Ужасает, однако, то, что вопреки здравому смыслу он также начинает кривляться вслед за тобою, и дует на тебя, и бормочет прямо в глаза: «Рассыпься, дурак, рассыпься!»
Вот и не знаешь, кому верить – ему или себе? – и мучаешься над мировыми загадками, и сомневаешься, и строишь глупые рожи, пока не плюнешь на него в сердцах и не пойдешь прочь, довольный уже тем, что он тоже очищает позицию и вопрос о твоем бессмертии остается пока открытым.
Попробуйте часок-другой провести перед зеркалом, и вы поймете меня.

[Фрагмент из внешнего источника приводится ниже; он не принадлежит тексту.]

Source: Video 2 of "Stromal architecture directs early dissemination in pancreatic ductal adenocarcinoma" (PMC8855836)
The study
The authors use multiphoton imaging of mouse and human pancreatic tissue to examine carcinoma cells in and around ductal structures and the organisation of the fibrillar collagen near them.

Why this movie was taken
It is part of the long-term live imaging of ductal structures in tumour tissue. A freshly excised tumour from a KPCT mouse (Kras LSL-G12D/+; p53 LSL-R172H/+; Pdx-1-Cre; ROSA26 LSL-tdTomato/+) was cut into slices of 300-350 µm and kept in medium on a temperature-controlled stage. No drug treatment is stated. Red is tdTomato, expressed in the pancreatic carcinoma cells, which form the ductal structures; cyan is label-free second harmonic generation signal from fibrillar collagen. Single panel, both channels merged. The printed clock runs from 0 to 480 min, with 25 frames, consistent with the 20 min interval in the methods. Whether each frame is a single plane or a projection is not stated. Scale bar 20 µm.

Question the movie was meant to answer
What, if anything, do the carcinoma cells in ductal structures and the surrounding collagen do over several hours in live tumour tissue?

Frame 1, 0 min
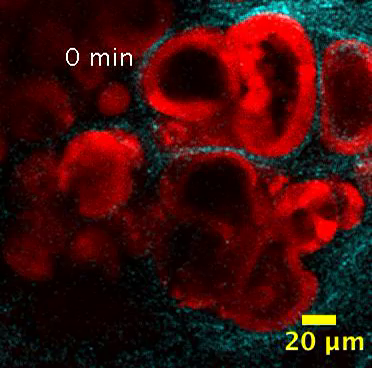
The carcinoma cells of this KPCT tumour still build glands: tdTomato-bearing epithelium closes into rings around dark lumens, so the ducts keep an inside and an outside despite mutant Kras and p53. In a normal pancreatic duct, a single polarised layer faces the lumen apically and rests basally on a basement membrane, with fibrillar collagen beyond it. Kras-driven tumours surround such ducts with a dense, fibroblast-made collagen stroma. In other carcinomas, collagen lying along the epithelial border is thought to confine cells, whereas fibres pointing outward can guide them away. The slice keeps both compartments alive together, so the experiment can ask whether the cells stay in place, move within the wall or leave it, and whether the collagen changes with them.

At the start, the ducts are intact. The largest are roughly 50-85 µm across, with walls about 10-15 µm thick, probably one cell layer. One lumen is narrow and ragged where cells bulge inward, and a lobed cluster nearby has small, divided lumens. Second harmonic signal shows thin collagen sheaths following the basal surfaces and squeezed between neighbouring ducts, with broader stroma outside. The dimmer, rounded tdTomato masses are probably ducts cut at their edges or lying deeper. One frame cannot show motility or invasion.

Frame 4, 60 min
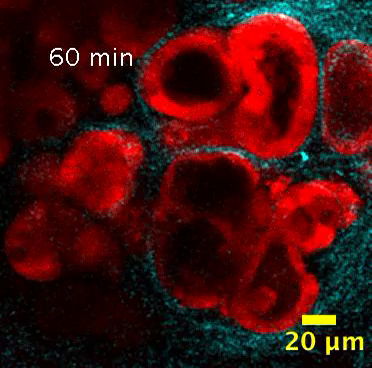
The ducts hold their places over this first hour and no cell clearly crosses into the collagen, although the epithelium changes outline at several sites. The small lobed cluster changes most: its outer lobe, first a smooth crescent set apart by a dark cleft, becomes ragged as the cleft fills in, and its small lumens lose contrast. Cells there are probably shifting against one another by actomyosin-driven shape change while staying joined, although fragmentation of dying cells could also roughen that lobe. In the pear-shaped duct below, a rounded body sharpens by 20 min and then appears as a bulge on the wall, either a cell moving along the epithelium or a fold entering the plane.

Some of this may be a small change in depth, since walls and collagen sheaths sharpen elsewhere too. A dim mass now shows a small dark space, supporting the idea that such masses are ducts cut off-centre. The sheaths keep their course, so the collagen shows no clear remodelling yet.

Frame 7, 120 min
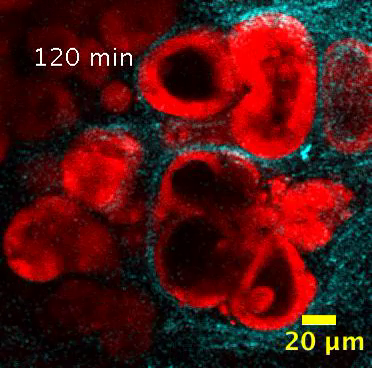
The ducts now differ in how open they look in this plane, but part of that probably comes from the tissue shifting in depth. The lobed cluster loses its small lumens step by step, until tdTomato fills nearly its whole profile by 120 min. Its cells may be pressing together and closing these spaces, or the plane may now cut the cluster's wall rather than its lumens. The second reading gains weight because collagen signal now speckles the top of the neighbouring kidney-shaped duct, and dim masses elsewhere brighten or appear together. This weakens my earlier preference for cells shifting within that cluster.

The kidney-shaped duct's lumen also narrows and becomes interrupted, perhaps as cells bulge inward. In the pear-shaped duct, the rounded body, about 13 µm across, stays at the same wall site, so it looks less like a migrating cell and more like a rounded cell or a fold. Specks only a few micrometres wide beside that duct are too small to be whole invading cells. The collagen sheaths keep their course.

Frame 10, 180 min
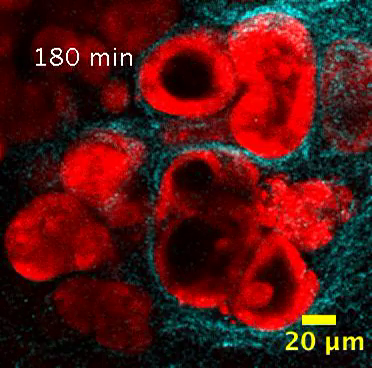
The carcinoma cells stay inside their ducts through the third hour, and much of the apparent change probably comes from the tissue settling relative to the imaging plane. Collagen signal spreads over the ragged lobed cluster, the cap of the kidney-shaped duct and the oval duct beside it, as if the plane were grazing their basal surfaces. Meanwhile the dim ducts on the opposite side gain sharper outlines and lobes. Such coordinated change favours a tilt or drift over many ducts remodelling at once, and further weakens the idea that the lobed cluster closed its lumens by contraction.

The pear-shaped duct shows a better candidate for cell movement: its rounded body loses its separate rim and broadens into a bulge continuous with the wall, narrowing the lumen. This could be cells shifting or spreading along the epithelium, or a fold cut at a new level.

The periductal sheaths keep their course. A bright collagen fragment below the kidney-shaped duct fades, more likely leaving the plane than being degraded.

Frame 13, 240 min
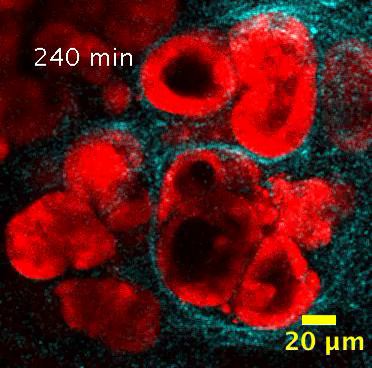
The carcinoma cells keep their ducts closed through the fourth hour, but some duct walls are probably changing shape locally as the tissue shifts in depth. In the large duct with two lumens, tdTomato spreads across much of the upper lumen, reducing its open core from roughly 25 to 13 µm, while the lower lumen and collagen sheath hardly change. Cells may be bulging inward or sliding along the wall, though an oblique cut through the epithelium could look the same. The nearby round duct's lumen also turns from smooth to angular within an almost unchanged outer contour.

Continued brightening and sharper lobes in the once-dim ducts still favour tissue drift. Collagen speckle persists over the ragged cluster and strengthens over the kidney-shaped duct's cap, as expected if the plane keeps grazing their basal surfaces. The tissue inside the two-lobed, once-dim duct shows no consistent direction of movement so far. The pear-shaped duct's bulge flattens further into its wall, consistent with cells spreading there. No cell clearly enters the stroma, and the sheaths keep their course.

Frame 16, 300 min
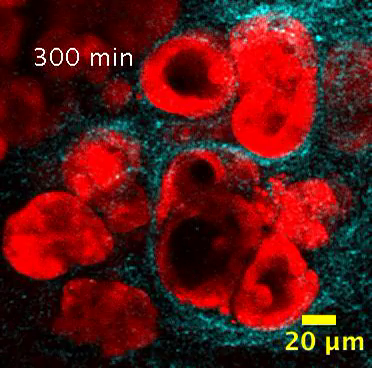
The carcinoma cells of the two-lobed, once-dim duct now appear to circulate together within an outline that keeps its place. Along the wall facing its oval neighbour, tdTomato-bearing tissue slides at about 3-4 µm/h in one sense around the duct's centre, counterclockwise as viewed, and much of the opposite side drifts the same way. The darker inner pockets, perhaps lumens, move with it. In other confined epithelia, such as mammary acini, coupled cells rotate in this way (PMC4686989). Cells crawling together on their basement membrane are a likely cause here; a twisted lumen passing through the plane is the main alternative.

In the round duct, a smooth stretch of epithelium becomes notched by 280 min, then shows a rounded bulge about 10 µm wide in the lumen by 300 min. One or two cells may be rounding or sliding apically, but collagen speckle is also growing over that side, so an oblique cut is possible. The pear-shaped duct's bulge rounds up again into a knob at the same site, so my earlier reading that its cells were spreading into the wall looks wrong. The lower lumen of the kidney-shaped duct shrinks to a pocket about 12 µm across. The collagen sheaths hold their course, and no cell visibly crosses them.

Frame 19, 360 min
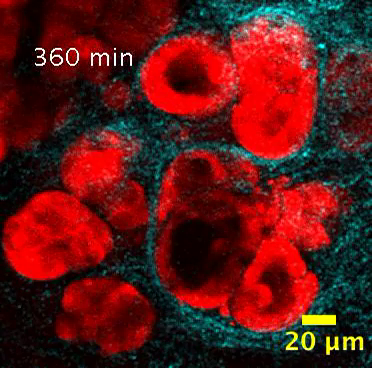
The carcinoma cells of the two-lobed duct keep circulating in the same sense, and now the tissue moves that way around the whole profile, at about 1.5-5 µm/h, while the outer contour stays within about 2 µm. One dark pocket slides along the wall facing the oval duct as the pockets deeper in and on the far side shift in the matching directions. Depth drift alone would not readily move all sides the same way round, so coordinated cell movement inside the duct gains weight. Neighbouring ducts show no comparable turning.

One small lumen seems to shut. In the large duct, the upper lumen's open core stays about 13-15 µm across through 320 min, narrows by 340 and is filled with dim tdTomato by 360. Cells may be bulging across the gap, but the lumen's sloping end could also be entering the plane. Collagen speckle spreading further over the ragged cluster and the kidney-shaped duct's cap shows that depth drift continues.

The round duct's bulge stays on the same wall without visibly splitting, which makes a dividing cell less likely, and the pear-shaped duct's knob also stays anchored. In the oval duct, a separate lobe merges with the bright core by 320 min, perhaps as cells regroup. No cell visibly crosses the sheaths, which hold their course.

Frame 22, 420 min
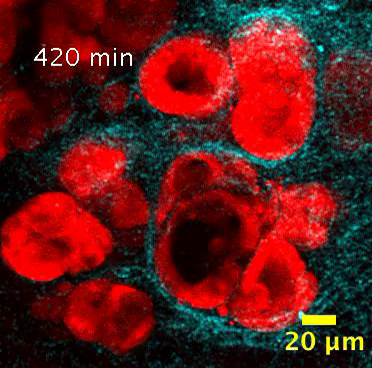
The carcinoma cells still stay inside their ducts, and most of this hour's change looks like new depths of the glands entering the plane. In the large duct, a dark cleft carrying faint collagen signal appears by 400 min between the dim upper chamber and the lower lumen, whose upper wall becomes a clear rim. The two chambers are therefore probably adjoining branches or a deep fold, so my suggestion that cells bulged across and closed the upper lumen looks weaker.

The two-lobed duct no longer circulates as a whole: the tissue on its different sides now moves in mixed directions, and its inner pockets draw out toward a slanting cleft. The turning was therefore transient, or its moving layer has left the plane. A dim tdTomato mass appears beside the lowest duct by 380 min, too large and too sudden for migrating cells, so it is more likely a deeper lobe. The oval duct's cap and cleft disappear, which undercuts my idea of cells regrouping there.

Local shape change remains possible: the round duct's bulge blends into a thicker-looking wall, and the pear-shaped duct's knob broadens into its lower wall. Collagen speckle over both walls, however, suggests a grazing cut. The main sheaths hold their course.

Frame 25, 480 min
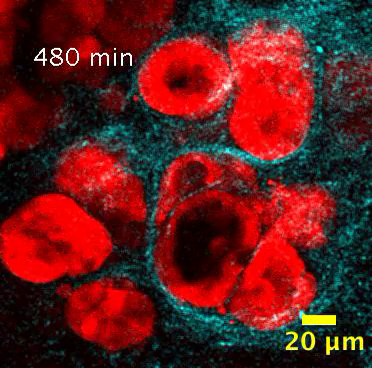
The carcinoma cells end eight hours still enclosed in their ducts, with no visible crossing of the collagen. In the large duct, a thin collagen line now runs along the cleft between its two chambers, and another cleft sharpens against the pear-shaped duct. This strengthens the reading of adjoining branches, each with its own basal surface, rather than one lumen closed by bulging cells.

The dim mass beside the lowest duct disappears by 460 min, as expected for a deeper lobe leaving the plane. A body about 8 µm across remains there without moving: perhaps the lobe's tip, perhaps a lone cell, but no exit was seen. Inside that duct, a bright crescent along the wall becomes a sharp-edged wedge reaching inward, about 10 by 15 µm by 460 min, probably one or two cells changing shape or tilting into the plane, while patches around it brighten.

The pear-shaped duct's lumen fills in further, either by cells crowding inward or by an off-centre cut. The two-lobed duct's slanting cleft persists without renewed circulation. The sheaths show no clear remodelling.

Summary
In this KPCT tumour, carcinoma cells still build ducts: closed tdTomato epithelium around lumens, with fibrillar collagen sheathing the basal side. Over 480 min the ducts keep their places and neighbours, and the main sheaths keep their course. Inside them, the picture changes. Between 240 and 360 min the tissue of the two-lobed duct circulates in one sense within a nearly fixed outline, at roughly 2-5 µm/h over most of its profile, and then stops. This fits carcinoma cells moving together along the inside of the duct rather than leaving it. Elsewhere, the lobed cluster's small lumens disappear by 120 min, the kidney-shaped duct's lumen shrinks to a small pocket, the round duct shows a bulge from about 300 min, and the pear-shaped duct's knob stays anchored as its lumen fills in.

Much of that other change, however, fits the tissue shifting in depth: dim ducts brighten, collagen speckle spreads over duct caps, and whole lobes appear or vanish. From 400 min a cleft, lined with collagen by 480 min, separates the large duct's two chambers, so I dropped my idea that bulging cells closed its upper lumen.

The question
The movie answers partly. It shows that ducts and their main collagen sheaths persist for eight hours, and that no tdTomato cell visibly crosses into the stroma. It supports coordinated, angular cell movement within one duct: the two-lobed duct at 240-360 min is the strongest evidence, because all sides turn the same way while the outer contour barely changes. Other ducts show no sustained turning that can be told from depth change. The movie does not show what drives the motion, or that single cells travel around the wall, since individual cells are not resolved and depth drifts. One field, one apparent depth and 20 min intervals cannot exclude invasion elsewhere, rapid events or subtle fibre remodelling.

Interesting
1. One duct turns while its neighbours do not. Coupled cells in confined epithelia, including mammary acini, can rotate coherently (PMC4686989); a duct wall held inside a collagen sheath may confine carcinoma cells similarly. A twisted lumen crossing the plane could mimic this. Moderate confidence in the turning, low in its cause. Test: repeated z-stacks with nuclear labels to track cells, with and without integrin or myosin inhibition.

2. Collagen lies between the large duct's adjoining chambers at 480 min. It could mark a septum between branches or a deep fold, and so compartmentalise the tumour gland. Moderate confidence that it was already there and came into view; low that it is new. Test: three-dimensional reconstruction with laminin staining.

3. Small tdTomato bodies persist outside the epithelium: specks beside the pear-shaped duct from 120 min, and an 8 µm body near the lowest duct at the end. They could be blebs, dying fragments, protrusion tips or a lone cell. Low confidence. Test: faster volumetric imaging with nuclear and caspase reporters.

Но мои сомнения были еще мучительнее. Через несколько минут задумчивого противостояния передо мной возникали портреты тех самых существ, которые когда-то здесь обитали и глядели на себя в различные зеркала. Своей непривлекательной внешностью они оттесняли на задний план мое собственное исконное изображение – какое я всегда знал за собой и мог бы подтвердить это десятками фотокарточек. Теперь оно подергивалось ухмылками и прищурками, оно закатывало глаза, и финтило носом, и намыливалось для бритья, и слезилось, и пузырило щеки, и выдавливало из себя угри и прыщи, хотя сам я при этом ничего такого не делал, но сохранял изо всех сил спокойствие и серьезность. Мне приходилось сдерживаться из боязни, что мое лицо по старому обычаю захочет прийти в соответствие со своим отражением. Тогда бы, передразнивая чужие гримасы, я бы окончательно свихнулся как самостоятельная единица. Поэтому, подходя к зеркалу, я всякий раз принимал каменное выражение.